NEW YORK (Thomson Reuters Foundation) - The U.S. military’s biggest base on American soil has begun drawing nearly half of its power from renewable energy, days after President Donald Trump’s decision to pull out of a global agreement to fight climate change.
Fort Hood, in Texas, has shifted away from fossil fuels to wind- and solar-generated energy in order to shield the base from its dependence on outside sources, a spokesman said.
“We need to be autonomous. If the unfortunate thing happened and we were under attack or someone attacked our power grid, you’d certainly want Fort Hood to be able to respond,” Chris Haug, a spokesman for Fort Hood, said in a phone interview.
The project brings the Army base, home to 36,500 active-duty personnel and some 6,000 buildings, in line with the Department of Defense’s decade-long effort to convert its fossil fuel-hungry operations to renewable power.
It comes in the wake of a President Trump’s decision last week to withdraw the United States from a landmark a global agreement to fight climate change, the Paris accord, a move that drew condemnation from world leaders and heads of industry.
The project is already fully operational. Its 63,000 solar panels, located on the base’s grounds, and 21 off-base wind turbines provide a total of some 65 megawatts of power, according to an Army statement.
Previously, some 77 percent of base’s energy was generated by fossil fuels, a 2015 draft report assessing the renewable energy plan shows.
Burning fossil fuel generates greenhouse gases that are blamed by scientists for warming the planet.

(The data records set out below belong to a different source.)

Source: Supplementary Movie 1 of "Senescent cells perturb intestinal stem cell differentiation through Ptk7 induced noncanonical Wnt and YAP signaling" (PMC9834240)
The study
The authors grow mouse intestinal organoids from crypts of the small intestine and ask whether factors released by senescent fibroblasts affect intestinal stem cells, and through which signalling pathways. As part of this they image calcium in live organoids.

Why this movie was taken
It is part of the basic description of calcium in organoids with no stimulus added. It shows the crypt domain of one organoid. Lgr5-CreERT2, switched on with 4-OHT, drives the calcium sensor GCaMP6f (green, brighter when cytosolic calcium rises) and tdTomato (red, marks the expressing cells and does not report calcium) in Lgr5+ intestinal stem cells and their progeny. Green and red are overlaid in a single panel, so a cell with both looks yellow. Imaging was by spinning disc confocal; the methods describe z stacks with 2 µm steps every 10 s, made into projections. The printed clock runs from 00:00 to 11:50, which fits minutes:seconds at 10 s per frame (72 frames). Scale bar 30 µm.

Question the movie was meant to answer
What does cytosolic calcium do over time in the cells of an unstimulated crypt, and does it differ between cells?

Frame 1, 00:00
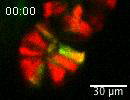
The crypt epithelium is a single layer of wedge-shaped cells, their narrow apical ends facing a small lumen and their broad bases facing the surrounding matrix. In crypts generally, slender Lgr5+ stem cells sit between Paneth cells, which supply niche signals, and their progeny move toward the villus-like region. Here tdTomato marks the recombined stem cells and descendants, arranged as a rosette around a dim centre. The unlabelled gaps probably hold Paneth cells or other unrecombined cells.

In epithelia like this, cytosolic calcium is kept low by pumps and typically rises when IP3 receptors release it from the ER, often sustained by entry across the plasma membrane. With no stimulus added, the movie asks whether these cells signal spontaneously, and whether they do so together.

At this moment calcium appears uneven between cells. One columnar cell has strong GCaMP6f signal along its length, highest relative to tdTomato at its luminal end, while its immediate neighbour and most of the rosette show little. A few thin profiles near the lumen and one beside the basal side are intermediate. The apical bias could be a real gradient or an overlapping cell in the projection. One frame cannot separate a transient from steadily high calcium or greater sensor expression.

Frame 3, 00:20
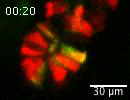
Calcium is falling in the luminal half of the bright columnar cell, probably the tail of a transient that began before recording. Its GCaMP6f signal drops at 00:10 and again by 00:20 to about half, while the basal half stays about as bright. GCaMP6f releases calcium within about a second, so a decline over 20 s should follow cytosolic clearance, probably by SERCA pumps refilling the ER and plasma membrane pumps exporting calcium.

The fall is centred on the luminal end, in line with the cell's own long axis, and weakens toward midcell. A dim strip with little tdTomato along its flank keeps its signal, so that strip is not what is fading. This favours a real apical calcium gradient, although a second cell overlapping the luminal half in the projection remains possible. The crypt has shifted slightly, but the steady base and flank argue against a focus change.

The thin profile between the lower rosette cells barely changes, and the other labelled cells stay low, so there is no sign of a crypt-wide wave.

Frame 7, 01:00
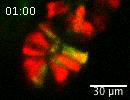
Calcium in the crypt has settled into a quiet interval: no labelled cell shows a clear rise or fall over these 40 s. In the bright columnar cell, the basal half keeps its high GCaMP6f signal, and the luminal half stops fading and holds near its 00:20 level. If the earlier drop was the tail of a transient, clearance has now reached a plateau above the neighbours' level, where leak and entry would balance pumping. The luminal half is now dimmer than the base, but it also carries less tdTomato. Part of that resting difference is therefore probably the amount of labelled cytoplasm rather than calcium.

The thin intermediate profiles near the lumen and between the lower rosette cells only flicker, and the tdTomato-rich neighbours stay low. The difference between cells therefore persists for a minute, which fits different resting calcium or sensor expression. Low GCaMP6f in the quiet cells does not yet show that they can report a rise, since none has flashed.

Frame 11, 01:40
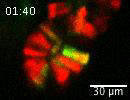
Calcium now rises again in the luminal half of the bright columnar cell, the first clear spontaneous onset in this crypt. GCaMP6f creeps up slightly to 01:20, jumps by 01:30 and is a little higher at 01:40, about twice its 01:00 level. The rise is strongest at the luminal end and fades past midcell, while the basal end changes little. Neighbouring cells hold steady, so a focus change is unlikely. A second rise in the same place as the opening decline supports reading that decline as a transient and suggests repeated activity.

An apical rise within one cell is plausible. In other polarized epithelia, such as pancreatic acini, IP3 receptors sit in the apical part of the cell, and weak stimuli give local apical calcium signals (PMC2887489). That may apply here, but an overlapping second cell remains possible.

The thin profile beside the lower rosette cell brightens at 01:30 and is nearly back to its starting level by 01:40, probably a short transient of its own. The tdTomato-rich neighbours stay low, so the rise does not spread through the crypt.

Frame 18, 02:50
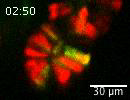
The bright columnar cell is now producing repeated calcium transients, not one prolonged rise. Its luminal GCaMP6f falls to about half by 01:50, climbs steadily through 02:00 and 02:10 to a new peak at 02:20, dips at 02:30, fully recovers at 02:40 and is low again at 02:50. The falls take about 10 s, so clearance is faster than the opening decline suggested, whereas the rise to 02:20 took 30 s. A slow build-up before a peak is what calcium-induced recruitment of IP3 receptors would give, with SERCA refilling between events, but closely spaced smaller releases could look the same at 10 s per frame. The basal half remains nearly steady, so either the oscillation is confined apically or two cells overlap.

The thin profile beside the lower rosette cell gives its clearest transient yet at 02:20, strongest toward the lumen and gone by 02:30. It peaks in the same frame as the columnar cell, but stays at baseline through that cell's 02:40 peak, so coupling is unproven. The tdTomato-rich cells between them stay low, arguing against a spreading wave.

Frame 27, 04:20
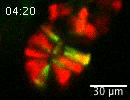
Spontaneous calcium transients now appear in several crypt cells, in combinations that change from frame to frame. Luminal GCaMP6f in the bright columnar cell is high from 03:10 to 03:40, low at 03:50 and 04:00, spikes strongly at 04:10 and has largely cleared by 04:20. The thin profile beside the lower rosette cell peaks at 03:10, fades by 03:40 and fires again at 04:20. A slender profile along a tdTomato-rich wedge cell on the opposite side of the rosette also brightens weakly at 03:10 and 04:20. A dim patch across the lumen builds to 03:30, fades, and returns at 04:10.

The luminal tip of the columnar cell's tdTomato-rich neighbour flashes at 03:40 and again at 04:10, so this quiet cell can probably report calcium, unless a thin cell overlaps it. At 04:20 the thin cell across the lumen, steady until now, lights up at its luminal end just as the columnar cell and the patch fall.

Luminal rises in several cells make apical release more likely. At 04:10 three cells rise together, so local paracrine triggers such as ATP remain possible, but the other active cells stay low then, which favours mostly cell-autonomous release, probably through IP3 receptors.

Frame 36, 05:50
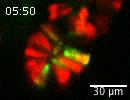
The bright columnar cell enters a sustained calcium rise while its neighbours keep firing brief transients. Its luminal GCaMP6f is high again by 04:30 and stays well above its troughs through 05:50, brightest at 04:50–05:00 and 05:40 with only a shallow dip at 05:10. Continued IP3-driven release supported by calcium entry could hold it up, though closely spaced spikes may merge at this sampling rate. At 05:20–05:30 the basal half also brightens, its first clear rise, and it settles by 05:40 while the luminal end is still bright. A calcium rise that sometimes reaches the base fits one cell better than two overlapping ones.

The thin profile beside the lower rosette cell drops by 04:30 and then spikes at 04:40, 05:30 and 05:50 with lower signal between, so it fires several times during the columnar cell's plateau. This weakens the hint of coupling from their shared peak at 02:20.

The thin cell across the lumen is back to baseline by 04:30. The tdTomato-rich neighbour's luminal tip is bright at 04:30–04:40 and again at 05:50. The patch across the lumen gives its strongest flash at 05:00, gone within 10–20 s, probably the luminal end of another cell. Most tdTomato-rich cells remain quiet.

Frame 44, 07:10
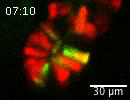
The bright columnar cell keeps its calcium raised, interrupted by a single brief trough. Luminal GCaMP6f is high at 06:00–06:10, falls sharply at 06:20, is back by 06:30 and stays high through 07:10. One 10 s dip with full recovery shows that clearance is still fast, so the plateau probably needs ongoing release and entry. The basal half shows no matching dip or sustained gain, so this activity is again mainly luminal.

The tdTomato-rich neighbour's luminal tip stays raised from 05:50 to 06:10, gives its strongest flash so far at 06:20, reaching partway down the cell's flank, is dark by 06:30 and rises again at 07:00. It is therefore a repeatedly active cell, though a thin overlapping cell remains possible. Its flash falls in the columnar cell's trough, whereas at 03:40 and 04:10 both were high, which argues against fixed coupling.

The thin profile beside the lower rosette cell is low at 06:00, climbs to a peak at 06:30–06:40, drops at 06:50 and climbs again by 07:10, while the columnar cell stays high. The patch across the lumen brightens at 06:00 and fades by 06:20.

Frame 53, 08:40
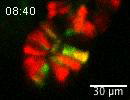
The crypt keeps producing asynchronous calcium transients, and the bright columnar cell leaves its sustained phase for a more fluctuating one. Its luminal GCaMP6f eases to an intermediate level from 07:20 to 07:50, peaks at 08:00, falls at 08:10 and 08:20, and partly recovers by 08:30–08:40. The return of 10 s drops suggests that release is now failing between events, with clearance still fast. The basal half changes far less.

The thin profile beside the lower rosette cell now alternates almost frame by frame: low at 07:30, high at 07:40, low at 07:50, high at 08:00, then weaker with a smaller peak at 08:30. Its transients therefore last less than about 20 s, and frames 10 s apart probably miss some. It swings while the columnar cell holds level at 07:30–07:50, so their shared peak at 08:00 does not show coupling.

The thin cell across the lumen brightens modestly at 07:40 and is quiet by 07:50. The patch beyond the dark gap rises weakly at 07:20–07:30, again at 08:20, is gone at 08:30 and stronger at 08:40, when the slender profile along the wedge cell opposite also lights up. Such changing combinations fit mostly cell-autonomous release, probably through IP3 receptors.

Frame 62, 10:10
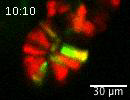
The bright columnar cell clears calcium and then fires two strong transients, and the second reaches its base. Luminal GCaMP6f is low at 09:00 and 09:10, surges by 09:20, declines through 09:40, drops at 09:50 and jumps again by 10:10 to one of its strongest peaks. The 09:20 surge extends to midcell and leaves the base unchanged, whereas at 10:10 the base brightens too, as it did at 05:20–05:30. This favours one cell whose calcium rises most at the apex and sometimes extends to the base. Probably, larger or longer IP3-driven release recruits more of the ER.

The thin profile beside the lower rosette cell stays high from 09:00 to 09:30, is low at 09:40–09:50, high at 10:00 and weaker as the columnar cell peaks, again out of step. The tdTomato-rich neighbour's luminal tip flashes at 09:00, is back down by 09:10, and gives smaller rises at 09:30, 09:50 and 10:10. The slender profile along the opposite wedge cell is active at 08:50–09:00 and 09:50, and the thin cell across the lumen rises modestly at 10:00. The patch beyond the dark gap brightens at 09:00 and 09:30. At least six profiles are now active, yet they never all rise together.

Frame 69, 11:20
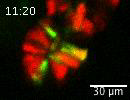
The active crypt cells keep cycling calcium on separate schedules, and at 11:20 the thin cell across the lumen fires just as the bright columnar cell clears. That thin cell rises at 10:40, is back to baseline by 10:50, then gives its strongest flash at 11:20. With its modest rise at 10:00, its last three events are 40 s apart, so it is firing more often than in the first ten minutes. It tends to fire when the columnar cell is low, as at 04:20 and now, but 10:40 is an exception, so this hints at a link without showing one.

The columnar cell's luminal GCaMP6f eases from its 10:10 peak to 10:30, recovers by 10:40, is high at 11:00 and 11:10, then drops within 10 s. Its base stays below the 10:10 level even while the apex is bright, so a strong luminal signal alone does not bring the base in.

The thin profile beside the lower rosette cell peaks at 10:20, 10:40 and 11:20, with lows at 10:30 and 11:00. It rises with the columnar cell at 10:40 but opposes it at 11:00 and 11:20, favouring independent, probably IP3-driven release. Most tdTomato-rich cells remain quiet, so activity differs strongly between cells within this labelled population.

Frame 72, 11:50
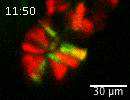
The crypt ends the recording still firing out of step. The bright columnar cell raises luminal calcium again by 11:30, holds it at 11:40 and eases by 11:50, while the thin profile beside the lower rosette cell declines over those 30 s. The thin cell across the lumen clears by 11:30 and fires again at 11:50, continuing its more frequent late activity.

The tdTomato-rich neighbour's luminal tip flashes at 11:50. Its stronger flashes fell at 03:40, 06:20, 09:00 and now 11:50, but it also rose at 04:10, 04:30, 05:50–06:10, 07:00 and 09:30, so it has no regular slow cycle. Its first rise came only after three and a half minutes, and the thin cell across the lumen was silent until 04:20. Activity was therefore sparse at the start and recruited more cells during imaging. Fluctuating IP3 production could do this, and so could a response to the imaging light. The signal tapers along this cell's flank, so a thin overlapping cell remains possible.

Over 12 minutes, unstimulated cells show spontaneous, mainly luminal transients with irregular, cell-specific timing, no crypt-wide wave, and many labelled cells quiet.

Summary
The crypt epithelium surrounds a small lumen with wedge-shaped cells, and a subset of them raises cytosolic calcium spontaneously. At 00:00 one columnar cell already shows high GCaMP6f signal. Its luminal half dims by 00:20, stays quiet to about 01:20, then rises by 01:40. From then it fires repeatedly, with a sustained phase from 04:30 to about 07:10 broken by a brief trough at 06:20, and strong surges at 09:20 and 10:10. Its base brightens clearly at 05:20–05:30 and 10:10. The thin profile beside the lower rosette cell pulses from 01:30 to the end, at intervals of 20–70 s. The tdTomato-rich neighbour's luminal tip is silent until 03:40, then rises often and irregularly, most strongly at 06:20. The thin cell across the lumen fires first at 04:20 and most often after 10:00, most strongly at 11:20. A patch beyond the dark gap and a slender profile along an opposite wedge cell give weaker flashes, as at 05:00 and 09:50. Most tdTomato-rich cells stay quiet. Release from the ER through IP3 receptors, with pump-driven clearance often within about 10 s, probably underlies these transients, but the movie does not test it.

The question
Unstimulated crypt cells do differ. Some produce repeated, brief, mostly luminal calcium transients with irregular timing, while most labelled cells show none. Frames 04:10, 04:20, 08:40 and 11:20 show different combinations of active cells. A wave crossing the crypt within one frame should appear as all cells rising together, and this never happens. Independent pacing of neighbouring cells is known from the fly intestine, where progenitors, enteroendocrine cells and enterocytes oscillate separately (PMC9450890). The movie answers clearly that spontaneous activity exists and varies over time. It answers only partly how cells differ: resting GCaMP6f levels depend on sensor expression as well as calcium, thin cells may overlap in projection, and most quiet cells never prove they can report a rise. Sampling every 10 s misses fast events, and the brightest peaks reach the display limit, so their sizes cannot be ranked. One crypt cannot establish typical rates, and the labels do not separate stem cells from progeny.

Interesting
First, transients concentrate near the lumen, and the columnar cell's base joins only sometimes (05:20–05:30, 10:10), not in every strong surge (09:20). Release may start apically and recruit more ER under some conditions. I am moderately sure of the bias, less sure that one cell explains it. Faster single-plane imaging with a membrane label and IP3 receptor staining would test this.

Second, activity is sparse in the first three minutes and then recruits more cells, while quiet cells keep a steady signal, so focus or brightness drift is unlikely to explain it. It may be chance in one crypt, or the imaging itself: light exposure alters gene expression in intestinal organoids even at low dose (PMC11567556). The pattern is fairly clear, its cause unknown. Recordings at several light doses, and after a dark pause, would separate these.

Third, the most active profiles are slender and have high GCaMP6f relative to tdTomato, while broad tdTomato-rich cells are mostly quiet. Detectable sensor is not enough, since a thin profile beside the lumen with intermediate GCaMP6f stays flat throughout. Activity may mark a cell state or secretory type, or partly sensor expression. Ionomycin calibration, then staining the same cells for Lgr5, lysozyme, chromogranin A and DCLK1, would separate these explanations.

The Paris accord aims to reduce such emissions, including by encouraging a shift to clean energy.
Fort Hood’s new solar field and wind farm will result in savings of more than $100 million over some 30 years, the Army said.
Over the last decade, the U.S. military and intelligence officials have developed a broad agreement about the security threats that climate change presents, in part by threatening to cause natural disasters in densely populated coastal areas, damage American military bases worldwide and open up new natural resources to global competition.
The number of military renewable energy projects nearly tripled to 1,390 between 2011 and 2015, a Reuters analysis of Department of Defense data previously showed.
The Defense Logistics Agency (DLA), a Department of Defense agency assisting the Army in its renewable-energy shift, is also working with the U.S. Air Force on long-term renewable energy projects, a DLA spokeswoman told the Thomson Reuters Foundation.